When I married Sarah, hidden in the vows was the clause that I am to vote yes for public school levies for the rest of my life. I could live with that, despite my Libertarian-ish ways.

Despite being bothered by the fact that only a government institution could abruptly find itself $72 million in debt. Despite the fact that only government budgets must separate capital funds from operational funds, leading to a ridiculous situation where teachers and staff are cut while nearly $1 billion is spent on building new schools. Despite the fact that these levies continue to feed into a public school funding formula that has been declared unconstitutional multiple times by the Ohio Supreme Court (SCOO?). Despite the fact that the teachers unions allow the youngest, cheapest, most energetic teachers to be cut first, while the teachers who have taught the longest are allowed to do and change the least while being paid the most.

Despite all these things, I support the upcoming CPS levy. And you should too. Because they haven't asked for a new operating levy in 7 years. Because these teachers work in extraordinary - no - super-ultra-extraordinary environments. Where they are required to do more and more with less and less. Get to school at 7 am. Use one hour to plan 6 hours of talking. No bathroom breaks. A half-hour for lunch, maybe, if you don't eat while grading.

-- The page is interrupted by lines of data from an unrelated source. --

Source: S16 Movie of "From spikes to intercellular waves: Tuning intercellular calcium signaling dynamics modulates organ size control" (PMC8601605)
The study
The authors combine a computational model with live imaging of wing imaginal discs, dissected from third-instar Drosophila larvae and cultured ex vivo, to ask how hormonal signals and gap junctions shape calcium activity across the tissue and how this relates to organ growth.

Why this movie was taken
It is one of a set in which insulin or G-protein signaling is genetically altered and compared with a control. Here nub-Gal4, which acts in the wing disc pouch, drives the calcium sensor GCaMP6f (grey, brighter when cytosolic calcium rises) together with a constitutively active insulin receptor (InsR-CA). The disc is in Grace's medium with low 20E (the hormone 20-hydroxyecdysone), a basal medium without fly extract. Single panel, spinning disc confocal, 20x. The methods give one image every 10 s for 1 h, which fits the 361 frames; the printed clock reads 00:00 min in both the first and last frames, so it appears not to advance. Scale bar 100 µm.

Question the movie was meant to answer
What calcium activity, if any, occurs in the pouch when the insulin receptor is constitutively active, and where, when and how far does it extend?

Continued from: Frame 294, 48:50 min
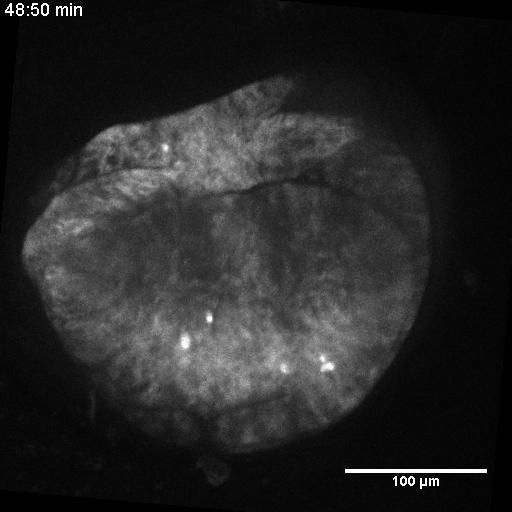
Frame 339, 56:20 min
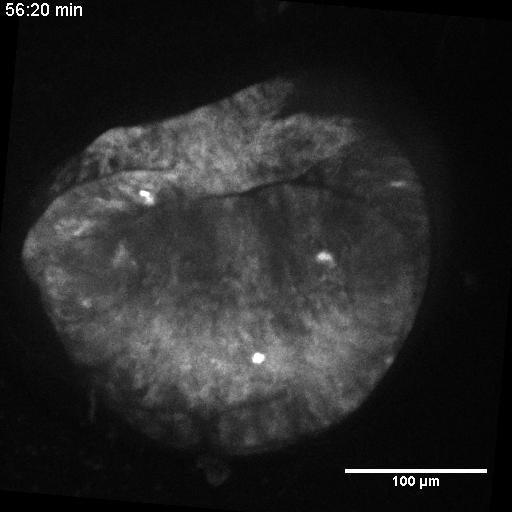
The pouch stays in its sparse regime: cells still start calcium releases at new sites, but few neighbours join. The spots seen at 48:50 were gone by 50:00. A mid-pouch site then fired three times, faintly at 50:30, again at 50:50 and most widely at 51:30–52:10, when its GCaMP6f signal reached about 25 µm; the pauses of under a minute suggest quick ER refilling and IP3 receptor recovery. A dense patch about 15 by 20 µm flashed at 51:20 in the half away from the fold and was off by 51:40. Toward one side, a loose, grainy cluster spread from 52:30 to nearly 40 µm at 53:10, the widest of the interval, and a second one about 25–30 µm across lit near it at 54:50–55:10.

Some sites refire. Cells beside the fold lit at 50:00 and again at 55:00, and the fold neighbourhood in the other half lit at 55:20. The whole tissue was then silent at 56:00 before several separate spots appeared by 56:20, so these were new starts rather than the tail of a wave.

Bright flashes argue against empty stores or a failing sensor. More likely, IP3 now seldom reaches the spreading threshold, though weaker gap-junction coupling is also possible. The active receptor thus coexists with weak recruitment, but its effect needs the control.

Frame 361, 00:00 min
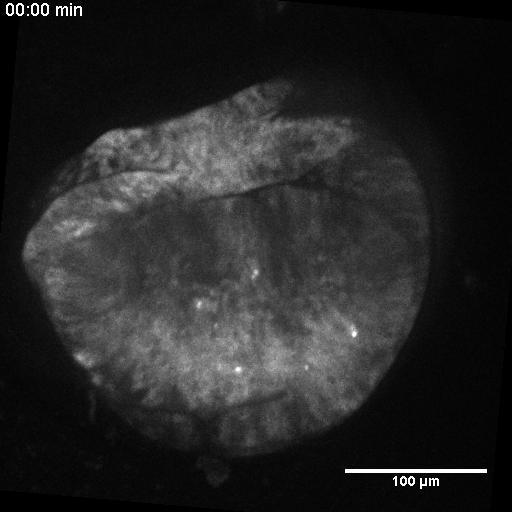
The pouch ends the hour in its sparse regime, still firing and occasionally recruiting a compact group of neighbours. The 56:20 releases had ended by 57:00. At 57:30 a spot near 10 µm fired in the half away from the fold, and at 57:40 a second spot lit about 25–30 µm to its fold side. The second one grew to about 20 µm by 57:50 and 30 µm by 58:10, about 0.5 µm/s, recruiting neighbours probably through gap junctions. No active cells bridged the two spots, so the second probably started separately. It was almost off by 58:40, fitting fast SERCA clearance.

A release beside the fold lit at 58:40 and broadened to about 20 µm by 59:00. As the fold edge dimmed at 59:20, cells some 25 µm further into the pouch brightened at 59:30 and were off by 59:50, so a weak relay into the pouch is plausible. One site in the folded tissue fired at 57:00 and again at 58:50–59:20, quiet in between. At the final frame (60 min; the clock wraps to zero), only scattered, mostly cell-sized spots and a marginal cluster remain.

Over the hour, the pouch with active receptor produced spikes, patches and limited waves without fly extract, most strongly around 21–34 min, but none spanned it. Attributing this to insulin signalling depends on comparing it with control discs.

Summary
The wing pouch is a coupled epithelium whose cells probably release ER calcium through IP3 receptors, share the trigger with neighbours through gap junctions, and recover as SERCA refills the ER. This machinery is known from other work [PMC4980486]; the movie shows only GCaMP6f. Cells fired from the start: brief spikes and small patches by 03:00, then a slow wave covering about 40 by 60 µm by 04:30. Local, shifting releases continued until 20:30. From 20:40 activity intensified: neighbouring groups merged into a band of 90 µm or more at 22:20, thinned to small groups by about 24:30, then resurged. A wave about 115 µm long at 26:30 narrowed into a band that crossed part of one half by 27:40, and its fragments helped form the three-patch row at 28:00. Firing next moved to the opposite half, where the largest connected release, roughly 100–120 µm, came at 29:40, and to mid-pouch and fold, where one site stayed active from 29:00 to 33:00. A last wave near 70 µm ran at 36:30–37:00. From about 41 min releases became sparse and mostly small, though a 45–50 µm patch fired by the fold at 46:20. Scattered spots remained at 60 min.

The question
Pouch cells with the always-active insulin receptor signal throughout the hour without fly extract, as single-cell spikes, multicellular patches and limited waves. Releases arise mid-pouch, at the margins, along the fold and in adjoining folded tissue. A first burst comes at 3–5 min and the strongest at 21–23 and 26–34 min, when up to about 15% of the tissue is active at once. Most reach 10–50 µm; the largest reach about 115–120 µm, in tissue roughly 290 by 260 µm, and none spans the pouch, although more than 80% of the tissue fires at some time. The frames at 22:20, 26:30 and 29:40 show the widest releases; the first and last show sparse spots. The clock does advance, resetting at 60 min.

The paper's companion movies in the same medium help with cause. The unmanipulated control disc (S13) shows no comparable release in the hour, the disc labelled control with ryanodine receptor knockdown (S15) only rare small spikes, and the dominant-negative receptor disc (S17) only a few small, brief spots. The strong activity here is therefore consistent with receptor signalling raising calcium release. One disc per genotype, and a larger disc here, mean it is not proven.

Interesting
1. Activity clusters into bursts, then thins from a mean of about 5–6% of tissue at 20–40 min to 0.5% in the last ten. Steady baseline fluorescence and bright late flashes argue against bleaching or generally empty stores, so IP3 production may have fallen or coupling weakened. The pattern is clear in this disc; its cause is not. Test: replicate discs, an IP3 reporter, and late addition of fly extract.

2. Fronts moved at about 0.3 µm/s early (04:30) and 1–2 µm/s later (23:00–28:00), around the 0.5–0.8 µm/s reported for other slow wing disc waves and bursts [PMC4980486]. Faster relay could reflect more IP3 or better-recovered receptors. Moderately sure of the difference, as 10 s sampling and separate starts blur speeds. Test: faster imaging, with Innexin 2 or IP3 receptor knockdown.

3. Reach, not initiation, seems limiting. With Gαq overexpressed (S18), broad areas of the pouch light together in the same medium, so the tissue can carry wider activity than seen here. Elsewhere, losing Innexin 2 leaves sparkles in single cells or small groups [PMC4980486], so either modest IP3 or partial coupling could hold waves short. Test: raise IP3 by uncaging in this genotype, and measure dye spread through gap junctions.

4. Some neighbourhoods refire irregularly, notably by the fold (around 13:00, 15:30, 20:30, 30:30 and 46:20), while cells behind waves stay dark for a time. Local differences in phospholipase C activity, mechanical strain at the fold, or recovery could explain this. Fairly sure of refiring, less so that the same cells are involved. Test: track cells with a membrane marker, and locally uncage IP3 at measured delays after firing.

No office supplies. No assistants. No climate control. Advanced education requirements with no advanced salary. Kids who misbehave. Kids who are behind. When you get home, maybe you can grade some more. At least you get summers off.

And that was all before No Child Left Behind. You see, in the past few decades, kids who were behind, or were severe behavior problems, were either casually advanced or forgotten about altogether. But NCLB is literal in its name and its intent. But that last 10%-20% of kids who never graduated high school and weren't thought of again, it takes a lot more than 10%-20% of extra effort to get them to meet ever-rising federal standards. A lot more.

So now, on top of all the problems with education that were already there, now teachers have to participate in counseling, intervention, special education, and behavior plans. More counselors. More psychologists. More aides. More specialists. And where does the money to pay all these people come from?

No where at the moment. But the levy, our disproportionate property tax unconstitutionally funded levy, will help.